我还能看几次满月?有风经过,树叶竟能发出汹涌海涛般的声音。悉尼公园里常见的大叶榕树,大多种植于20世纪初,已经长得风风火火。看过一本博物的书,记住一个句子:动物占据空间,而植物记录时间。大叶榕树粗壮的板根、树冠上茂密枝叶都结满了时间。那巨树,像是城市里一件随风演奏的乐器,随性地为我们演奏一曲,而我们只能放慢脚步听树。
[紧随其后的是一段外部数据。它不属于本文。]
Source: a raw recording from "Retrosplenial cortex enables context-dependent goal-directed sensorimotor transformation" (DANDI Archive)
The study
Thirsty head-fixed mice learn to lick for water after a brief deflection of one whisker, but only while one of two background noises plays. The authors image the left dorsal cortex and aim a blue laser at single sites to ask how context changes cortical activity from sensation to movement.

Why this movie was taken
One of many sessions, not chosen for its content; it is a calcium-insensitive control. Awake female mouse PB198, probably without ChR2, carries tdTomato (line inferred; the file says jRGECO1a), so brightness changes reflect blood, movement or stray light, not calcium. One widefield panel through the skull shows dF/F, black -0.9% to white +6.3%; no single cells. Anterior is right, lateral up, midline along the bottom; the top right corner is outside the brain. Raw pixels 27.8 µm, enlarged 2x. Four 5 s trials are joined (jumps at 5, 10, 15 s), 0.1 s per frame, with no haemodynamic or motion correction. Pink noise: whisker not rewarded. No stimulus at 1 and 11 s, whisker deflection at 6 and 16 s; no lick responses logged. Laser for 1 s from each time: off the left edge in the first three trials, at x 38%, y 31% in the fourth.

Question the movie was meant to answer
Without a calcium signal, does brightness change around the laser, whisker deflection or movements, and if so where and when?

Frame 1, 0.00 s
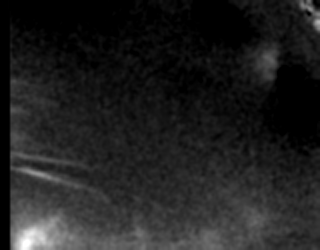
The mouse's left dorsal cortex is being filmed through the skull, from posterior and midline areas to frontal cortex. Whisker deflection normally excites barrel cortex through brainstem and thalamus, and activity can spread to secondary somatosensory and motor areas that help drive licking. Active neurons also make arterioles dilate, usually over about a second. Here tdTomato does not report calcium, so that neural sequence is invisible. Haemoglobin still absorbs the excitation and emission light, so more blood should dim the tissue and less should brighten it. The trials test what a laser pulse, a whisker deflection or spontaneous movement does to this signal; without ChR2, the laser should not drive inhibitory cells directly.

No laser or whisker event has begun, yet the cortex is not uniform. Most of it sits near baseline, while the posterior-medial corner is several percent brighter, the lateral margin is below the scale, and a frontolateral patch is modestly raised beside a region below baseline. Two thin bright streaks in posterior cortex flank a darker core, like the two sides of one light-absorbing vessel. The smooth patches could reflect brain position, uneven light or regional blood volume. One frame cannot separate these, and none of it can be read as neuronal firing.

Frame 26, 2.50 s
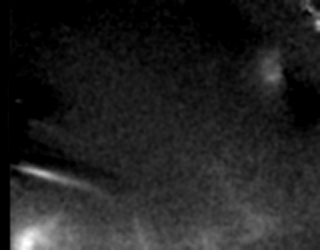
The brain and the light at its edges are shifting too fast for blood volume alone. The frontolateral patch flares beyond the scale by 0.20 s, gives way to a broad dark band by 0.80 s, fades back toward baseline by 2.10 s and darkens again in one step at 2.20 s. A second flare peaks at 2.40 s and is already shrinking at 2.50 s. The mouse was probably moving its face or body, but behaviour is not shown. The first swing precedes the 1 s laser pulse, the second follows its end by 0.4 s, and no whisker was deflected.

In posterior cortex, the lateral streak is gone by 0.10 s, leaving a bright medial side and, later, a dark lateral flank, as a vessel displaced laterally would. Tissue lateral to it is already near the bottom of the scale at 0.10 s, brightens by 0.90 s and dims by about 2% between 0.90 and 1.10 s, across laser onset. Because the first dimming preceded the laser, brain shift or moving light is likelier than a laser effect or slow dilation. The posterior-medial brightening dips briefly at 2.40 s but otherwise persists, so it is not a response to the pulse.

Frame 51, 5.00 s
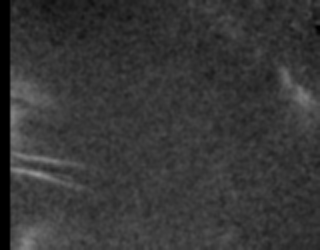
The brain probably swings through another abrupt movement, ending in a brief, nearly global dimming too fast and broad for local dilation. At 3.50 s the posterior-medial corner brightens beyond the scale while most frontolateral cortex falls below it, and light outside the brain flashes at 3.70 s. By 3.80 s most tissue has darkened, by about 1% in 0.2 s, and even the posterior-medial brightening is gone. That brightening largely returns by 4.20 s, while frontolateral cortex stays dark until about 4.60 s and then dips slightly again. The laser had been off for 1.5 s and no whisker was deflected, so spontaneous movement, with changing light, is the likelier cause. A small frontolateral flare had already peaked near 2.80 s and faded by 3.30 s.

Posterior-lateral tissue and the dark flank of the vessel recover more gradually, approaching baseline by 4.60 s. That pace could fit falling blood volume, but a vessel easing back would look similar.

The 5.00 s frame begins another trial, so its changed pattern is not a continuous response. The two bright vessel sides again appear at trial start, suggesting that the vessel is in a similar position to that in the first trial.

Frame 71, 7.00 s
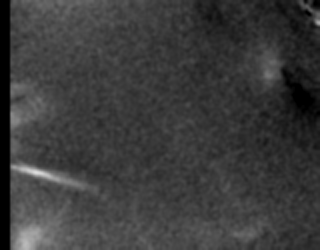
The cortex shows no focal response where barrel cortex should lie, in the lateral posterior half, after the 6 s whisker deflection; any local change stays near 0.1% or less. The large swings begin earlier: frontolateral cortex darkens at 5.30 s, brightens beyond the scale by 5.40 s and peaks at 5.50 s. The wider cortex brightens with it for one frame, dims by 5.60 s, and the flare is clearly fading by 5.80 s. A second flare starts near 6.50 s, peaks at 6.60 s and partly turns dark at 7.00 s along the same crooked border. Such fast sign reversals at a fixed edge fit movement or changing light, not dilation. The deflection or laser could have contributed to the second rise, but the earlier one weakens that link.

Between 6.30 and 6.70 s the wider cortex brightens by about 0.6%, opposite to the dimming expected from added blood.

In posterior cortex, the two bright vessel sides become one between 5.20 and 5.30 s, with a dark lateral flank by 5.70 s. That speed favours brain displacement over a change in vessel diameter.

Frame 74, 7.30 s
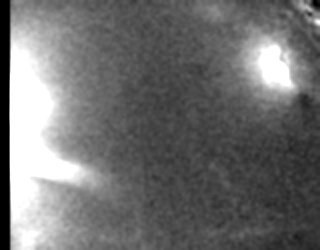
The posterior edge of the imaged cortex brightens beyond the scale at 7.30 s, the peak of a build-up in which the whole cortex took part. Most tissue jumps by about 0.7% between 7.00 and 7.10 s and stays bright to 7.30 s; the posterior edge is already about 3% above baseline at 7.20 s and saturates one frame later. That is too fast for a change in vessel diameter, and added blood should dim the tissue. Barrel cortex normally responds to a whisker deflection within tens of milliseconds, so an edge flare 1.3 s later does not fit a sensory response, and tdTomato could not report one anyway.

The frontolateral patch leads: it swings from partly dark to saturated by 7.10 s, is broadest at 7.20 s and is shrinking as the posterior flare peaks. The cortex-wide step suggests changing light, but this staggered order shows that uniform illumination is not the whole story. A movement of the mouse, shifting tissue and light together, is my best guess. Laser light from the off-field site could explain the posterior flare, but the pulse should have ended at 7 s. A tongue of the flare ends sharply along the posterior vessel, which had kept its course until 7.20 s, so a brain shift or the vessel itself may help shape that border.

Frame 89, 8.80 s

音乐,不就是时间的艺术吗?没有时间也就无法构成这即兴的乐章,同时它竟然也有一种让我们忘记时间的魔力,把冷冰冰的时间幻化成一种更永恒的东西,藏在某处,不会随时想起,但未曾遗忘。
因为有这些树,悉尼是一座好听的城市。
我还能看几次这样的大树,听几次这样的树曲?刚好正在读坂本龙一的《我还能再看到几次满月》,这是他在生命尽头留下的所思所想,更重要的是行动。当被告知生命的额度,他还一直做着喜欢的音乐,为东京神宫外苑因开发而将被砍伐的树木请命,甚至给自己的葬礼挑选合适的曲目。一切都会灰飞烟灭,还需要燃烧吗?
“死是必然会降临的节日”“人是为了活着本身而活着”,知道如何迎接死亡,就应该知道如何活。有个假设性的问题,我们都试图回答过:如果你只有三天时间,你会做什么?或许认认真真地为这个问题给出答案,你就能找到方向。
那么多年的旅行,遇到那么多美好的瞬间,听到一些话,它们的出现就算不是独一无二的,也正如坂本龙一患病时常想起的,由他所配乐的电影《遮蔽的天空》里的一段话:因为不知死何时将至,我们仍将生命视为无穷无尽、取之不竭的源泉。然而,一生所遇之事也许就只发生那么几次。曾经左右过我们人生的童年回忆浮现在心头的时刻还能有多少次呢?也许还能有四五次。目睹满月升起的时刻又还能有多少次呢?或许最多还能有二十次。但人们总是深信这些机会将无穷无尽。
在印度山区里迷路,当地人告诉我,跟着我,不要怕;在快餐店门口,因为朋友和一陌生人打了招呼,他就送我们几个从妹妹家里采的鳄梨;在斐济,天朗气清的晚上,只要你抬头,就能看见一抹银河,像高级料理摆盘上的厨师随意地一刷;如果正好有一轮明月,让你也看见了,想起了大学时最喜欢的唐诗《春江花月夜》:“江畔何人初见月,江月何年初照人?”当人们由风景中看见了时间,是否知道一切皆有时?